Publican ‘rugby tackled’ man with plastic toy gun

A LIMERICK publican used his experience as a rugby player to crash tackle a man who burst into his crowded bar and threatened him with what turned out to be a toy gun.

Publican ‘rugby tackled’ man with plastic toy gun

Donal Mulcahy, who owns Rashers bar in Upper Gerald Griffin Street, told a District Court hearing that he feared for his life and that his hands and legs were shaking as Kieran Dunne pointed what appeared to be a real gun at him.

He said he grabbed a baseball bat and chased Dunne out the door, catching up with him as he was about to get up on his push bike to make a getaway.

“He still had the gun and I rugby tackled him on the ground after he dropped his guard to get up on the bike. I am fast and played rugby all my life.”

He said it was only then he realised the gun Dunne was carrying was plastic.

Dunne, of 5 Colbert Park, Janesboro, Limerick, admitted kicking the door of the pub open and that he had a toy gun in his hand.

He claimed that after chasing him, Mulcahy hit him 10 or 12 times with the baton and he went to the regional hospital. Dunne denied he had a hoodie pulled over his head.

Mulcahy said that when Dunne burst into the bar pointing what appeared to be a real gun at him, he instinctively grabbed a baseball bat to protect himself, his staff and his customers.
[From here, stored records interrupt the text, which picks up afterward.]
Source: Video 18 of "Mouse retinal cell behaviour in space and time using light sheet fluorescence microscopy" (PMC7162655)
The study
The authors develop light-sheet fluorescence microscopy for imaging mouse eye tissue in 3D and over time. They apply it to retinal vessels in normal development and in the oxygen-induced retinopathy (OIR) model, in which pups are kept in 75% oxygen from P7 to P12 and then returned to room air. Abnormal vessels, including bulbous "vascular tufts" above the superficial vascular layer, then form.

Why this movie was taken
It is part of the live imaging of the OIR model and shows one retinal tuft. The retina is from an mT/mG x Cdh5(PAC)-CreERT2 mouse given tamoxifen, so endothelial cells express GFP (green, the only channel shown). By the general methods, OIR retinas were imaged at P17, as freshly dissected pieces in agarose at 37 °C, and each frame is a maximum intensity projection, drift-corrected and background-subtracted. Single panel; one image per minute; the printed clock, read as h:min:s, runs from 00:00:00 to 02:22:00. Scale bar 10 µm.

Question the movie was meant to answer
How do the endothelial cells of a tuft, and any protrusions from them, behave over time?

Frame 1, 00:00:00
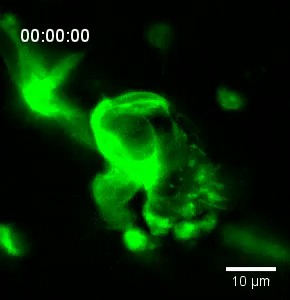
Endothelial cells here form a vascular tuft, a bulbous malformation of the retinal vessels. Normally, VEGF from hypoxic retina guides tip cells, whose filopodia sense the gradient, while stalk cells behind them build lumenised tubes. In OIR, high oxygen suppresses VEGF and capillaries regress; back in room air, the underperfused retina becomes hypoxic, VEGF surges, and endothelium grows misdirected toward the vitreous. The mG reporter is membrane-targeted GFP, so it outlines recombined endothelial cells and their fine protrusions; unrecombined endothelium, pericytes, glia and blood go unseen. The movie asks whether tuft cells are static or still remodelling and probing. The tissue is explanted, so blood flow is absent.

At the start, the tuft has a thick, curved endothelial wall around a dim, rounded space about 10 µm across, probably a lumen, although a nucleus or large vacuole could also exclude membrane signal. Arched membrane folds cap it, and a dimmer process appears to link it to a brighter, branching endothelial structure, though projection could superimpose separate depths. The opposite flank is much rougher, bearing fine spikes and small knobs that suggest filopodia and ruffles, with rounded lobes at its lower margin that could be blebs or cell fragments. One frame cannot show which of these are active.

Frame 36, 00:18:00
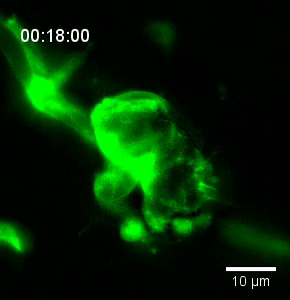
The tuft's endothelium is active, but its activity is polarised: the rough flank remodels its membrane within minutes while the thick wall and its connection to the neighbouring vessel hold their overall form. On that flank, at least five fine processes, the longest about 5-7 µm, shoot out at different points in turn, and each lasts only about 2-5 min; one reaches outward by 5-6 min and is gone by 9 min, another projects at 15-17 min. Short spikes and ruffles are rearranged between them. This supports filopodia and ruffles, probably driven by rapid actin assembly and disassembly, though no net advance of the flank follows. On the opposite side, beyond the large lobe, a faint fine process appears by about 5 min and stays put, so not every protrusion turns over so fast; its base is unseen.

The curved inner border of the rounded space fades by 15-18 min and membrane signal now spans part of it. A cell fold may be moving across, or an unpressurised lumen deforming, but an isolated body nearby fades steadily from the start and is almost gone by 18 min while the vessel keeps its signal, so a shift in imaged depth could contribute. The lower lobes persist for 18 min, longer than blebs that soon retract. Rounded cell parts or fragments fit, although endothelial blebs can persist when actin fails to re-enclose them, as seen in zebrafish overexpressing Marcksl1 (PMC7603353). Tiny labelled specks below them change place from minute to minute, as loose fragments would.

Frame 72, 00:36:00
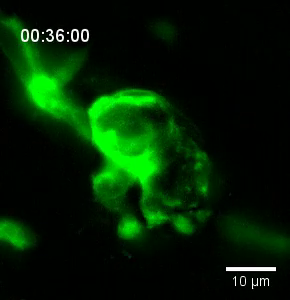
The tuft's rough flank keeps probing without growing: its endothelial membrane makes short-lived protrusions that retract before they can establish a sprout. The bundle of spikes present at 18 min is largely lost by 24 min, leaving knobs along the margin, and for several minutes no long process is seen. Then a burst follows: one process about 5 µm long projects at 29-32 min, a second appears nearer the upper shoulder at 31-33 min, and a third briefly crosses the lower margin at 31-32 min. By 36 min the margin is smoother, with bright patches but few long spikes. Such turnover probably reflects filopodial actin assembling and collapsing, without the lasting adhesion or directional cue needed for advance; reduced signalling in the explant could also contribute. By contrast, the faint process beyond the large lobe, on the opposite side, keeps its place throughout, so it may be anchored, or may be a retraction fibre.

The smooth border inside the tuft returns, becoming a clear rounded contour at 30-36 min. Its earlier fading was therefore not lasting collapse or filling of the space; reversible deformation or a depth shift fits better. Whether it encloses a lumen, a nucleus or a vacuole remains unresolved. The thick wall, vessel connection and lower lobes persist, so fast protrusion stays concentrated on the rough flank.

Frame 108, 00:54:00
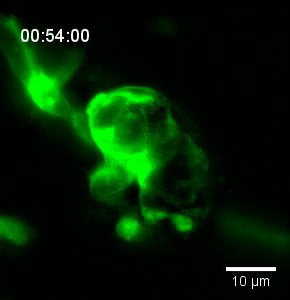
The tuft's rough flank shifts from spiky probing to a quieter, smoother membrane. Its bright knobs dim between 36 and 45 min, leaving a thin, curved endothelial sheet around a dark space. Some texture briefly returns at the edge near 48 min, but no long spikes replace those lost. The ruffles have probably been resorbed as their actin disassembled. However, the whole flank dims with its knobs, to well under half its starting signal, so a depth shift or bleaching could account for part of the change; the thick wall is too bright in this display to show whether it fades too.

Probing has not stopped altogether: a faint, fine process appears just beyond the tuft's upper shoulder at 45-51 min and is gone by 54 min. Its base is too dim to trace, so it is only probably a filopodium. The faint process on the opposite side, beyond the large lobe, weakens from 37 min and is lost by about 43 min, having lasted more than half an hour.

Inside the tuft, the rounded contour becomes a nearly complete ring around 48 min, then its side straightens and a small membrane patch appears above it by 54 min. A deformable cell body or vacuole now seems as plausible as a lumen. The main wall and the lower lobes beside it persist, without sprout advance.

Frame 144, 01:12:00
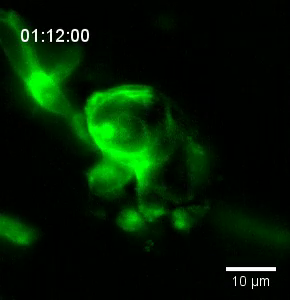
The tuft's endothelium is now changing shape mainly from within, while its outer flank makes no lasting protrusion. That flank still carries small bright specks at 57 min, but by 66-72 min these give way to a smooth, dim sheet and a diffuse patch, with no new long spikes. This continues the decline in probing, although a depth shift could blur fine processes.

Inside the thick wall, an angular block of membrane rounds into a knob by 69-72 min. Haze spreads through the adjoining space from about 63 min, and a smaller curved contour lies beside the knob at 72 min. A cell part or fold reshaping itself fits this better than an empty, fixed lumen, though overlapping depths could mimic it. The cap's folds also separate into nearly parallel ridges.

The lower lobes persist. The tiny labelled specks below them, present on and off since the first minutes, are conspicuous again from 61 to 72 min and typically lie a few micrometres from where they were a minute before. They behave as loose fragments; they may be endothelial, but no release is visible.

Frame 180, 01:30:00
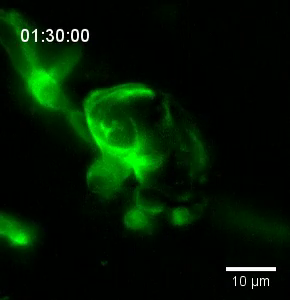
The tuft's endothelium continues to remodel from within, while its outer flank still forms no sprout. The rounded knob inside the thick wall shrinks to a narrow spindle by about 81 min, then becomes a small forked fold by about 85 min, which is clearest at 88-90 min, so it was not a stable cell body. As it shrinks, a smooth contour beside it sharpens into a partial ring about 6 µm across. Membrane probably folds or is drawn around a vacuole, nucleus or small lumen-like space; the fork could be ruffled membrane, but changing depth could contribute.

Below this ring, the thick membrane junction pushes a short, broad extension toward the rough flank at 87-90 min, resembling a lamella more than a filopodium. Meanwhile the strand from the junction to the lower lobes thins to a thread, perhaps because its membrane is retracting or being stretched, but the lobes stay in place. The flank's diffuse patch becomes a thin, curved sheet. A very faint fine line extends outward below the lower lobes from about 78 to 86 min and is then lost, perhaps a filopodium there. The loose specks nearby still change place between views.

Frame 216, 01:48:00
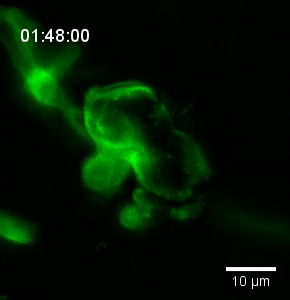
The tuft's endothelium now remodels mostly at its base, where membrane from the thick junction becomes a smooth rim around the once-rough flank. The broad extension shrinks from about 97 min and is gone by about 101 min, so it was a transient lamella at most. The junction's lower arm meanwhile appears to lengthen into a thin curve, faint by 95-97 min, distinct by 101 min and nearly continuous with the outer sheet by 105-108 min, bounding a dark space over 10 µm across. Endothelium may be spreading around a lumen-like cavity, or a cell may be swelling there, but a depth shift could reveal an existing wall.

The thread to the lower lobes loses visible contact with the junction, and its remnant rounds into a knob on one lobe, as expected if a tether retracts; the other lobe flattens. The larger lobe beside the wall becomes rounder and more evenly labelled.

Inside, the fork shrinks against the wall and the ring blurs. At the upper shoulder, a strand broadens into a small star-shaped patch that bears fine spikes by 97-99 min, and from 104 min a separate straight process, at first only about 2 µm long in view, lies just beyond it. These are probably filopodia, so probing had declined but not ended.

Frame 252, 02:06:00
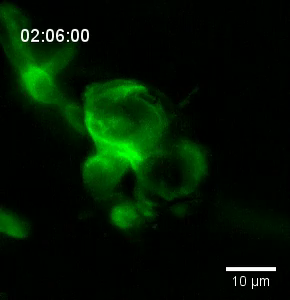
The tuft's endothelium is rounding into two rim-bounded compartments instead of extending a sprout. Beside the thick wall, the inner ring is about 8 µm across until 01:57, with a narrow loop of membrane between it and the wall where the fork had been. Membrane haze then spreads beyond the ring, and by 02:03-02:06 a curved far wall reaches the upper shoulder, bounding a dome about 15 µm wide. The once-rough flank closes into a broader-rimmed ring about 12 µm across with a dark centre. Cells could be swelling, or endothelium sealing around fluid-filled spaces, but a depth shift may simply bring existing walls into view, especially as the neighbouring large lobe loses its lower half over the same minutes.

The straight process beyond the upper shoulder stays throughout and grows: its visible shaft roughly doubles, from about 2.5 to 5 µm, as its tip moves outward by nearly 3 µm, and it brightens. It is probably a filopodium, longer-lived than those on the flank and perhaps anchored, though its base is not clear.

A faint strip again links the junction's lower arm to the knob by the lower lobes, so the tether I described as retracting may only have left view.

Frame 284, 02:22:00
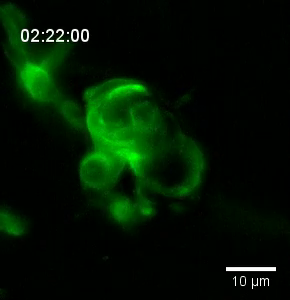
The tuft's endothelium does not keep the two closed compartments I described: the dome sharpens, then its far wall gives way. The dome is a crisp ring by 02:14, but the far wall buckles at 02:16 and is lost in haze by 02:19. By 02:22 a thin partition outlines a smaller chamber about 5 µm across inside the dome, while a faint outer line runs from the upper shoulder toward the flank ring, whose dome-facing side has opened. A thin wall may be collapsing and refolding, or cells rearranging around linked spaces. However, the large lobe beside the wall becomes a clear ring about 6 µm across over the same minutes, so changing depth remains a strong alternative.

A membrane patch thickens on the flank ring's lower rim from 02:08 and dims by 02:22, probably a passing ruffle. The probable filopodium reaches its greatest length, about 7 µm, at 02:07, with a thicker part near its base that comes close to faint membrane at the shoulder. It holds that length until 02:18, then shortens to about 4.5 µm but is still there at the end, so it has lasted at least 38 min without leading a sprout. Over 142 minutes the tuft remodels and probes, but no sprout advances, and its thick junction and vessel connection hold.

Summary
In OIR, hypoxic retina produces excess VEGF, and endothelial cells form tufts instead of orderly vessels. Membrane-targeted GFP shows this tuft's endothelium remodelling around a stable core: a thick wall, a junction and a link to a neighbouring branching vessel last throughout. At 00:00 one flank bears spikes and knobs, probably filopodia and ruffles. Fine processes up to about 7 µm long come and go there within about 2-5 minutes until 00:33, with a lull around 00:20-00:28; then the flank dims and smooths to 01:12. Remodelling shifts inward: a membrane block rounds into a knob by 01:12, then shrinks to a small fork by 01:25, while a broad extension from the junction appears at about 01:27 and recedes by 01:41. From about 01:37 the flank gains a smooth rim around a dark space. A dome beside the thick wall sharpens by 02:14, then buckles and is partitioned by 02:22. A process at the upper shoulder grows from 01:44 and lasts to the end. Rounded spaces could be lumens, vacuoles or cell bodies. The signal fades unevenly, and some neighbouring structures vanish while others stay bright, so depth shifts and bleaching could explain some changes. No sprout advances.

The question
The movie answers this partly. The tuft's endothelial cells are not static: they reshape their membranes while keeping a stable core, and they extend fine protrusions that do not become sprouts. The spiky flank at 00:00, the three brief processes at 00:29-00:33 and the smoother edge by 01:12 show probing and its decline. Spikes at the upper shoulder from about 01:37, and a process there from 01:44 to 02:22, show that probing resumes. Frames at 01:48 and 02:22 show the rounded rims. Individual cells cannot be separated, the shoulder process's base is unclear, and one explanted tuft cannot show what is typical in vivo.

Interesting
1. The flank changes from spikes to a smooth rim. Endothelium could be switching from probing to spreading or swelling, or losing activity in the explant. I am fairly sure the long processes stop there, less sure how much of the smoothing is real because the whole flank dims, and unsure of the cause. Testing: image LifeAct and individual z-planes, with fresh VEGF or a VEGFR2 inhibitor.

2. The large lobe beside the wall, irregular at 00:00, is a clear ring about 6 µm across by 02:22. It could hold a nucleus, vacuole or lumen, or be a swelling, injured cell. In the study's companion OIR movie (Video 19), a cell body also becomes thin-rimmed and a round, bleb-like ring appears beside it late on, so swelling or blebbing in the explant deserves a test. Confidence in swelling here is low because depth may have changed. Testing: add a nuclear dye, fluorescent dextran and a viability dye.

3. Fine processes have very different lifetimes. Those on the rough flank last about 2-5 minutes and one at the shoulder about 7, but the late shoulder process lasts at least 38 minutes, growing to about 7 µm, and a faint one on the opposite side stays from about 00:05 to 00:41. Attachment to matrix or another cell could stabilise the long-lived ones. Confidence is good for the durations, low for the cause, and the faint one has no visible base. Testing: label matrix, macrophages and neighbouring endothelium, and measure many filopodia in 3D.

“I was afraid for my life,” he said.

Mr Mulcahy denied hitting Dunne with the bat. He said: “If I hit him three or four times with the bat it would have killed him. I did not touch him with it. I am not that type of person.”

Garda Micheal O’Gorman said he went to the scene having been told there was an incident with a firearm. He said that after a period searching, he came upon Dunne in another street and he had a cut on his head. An ambulance took Dunne to hospital.

Garda O’Gorman said they were unable to get a medical report on Dunne from the hospital.

Dunne was charged with using threatening and abusive behaviour in the bar and Mulcahy was charged with assaulting Dunne.

Judge Tom O’Donnell said that for Dunne to walk into a bar even with a toy gun was an act of absolute and utter madness.

He said Mulcahy’s action of taking a wooden bat and chasing Dunne out was an act of madness as well.

He dismissed both charges against the two men, saying the case had not been proved in either instance beyond reasonable doubt.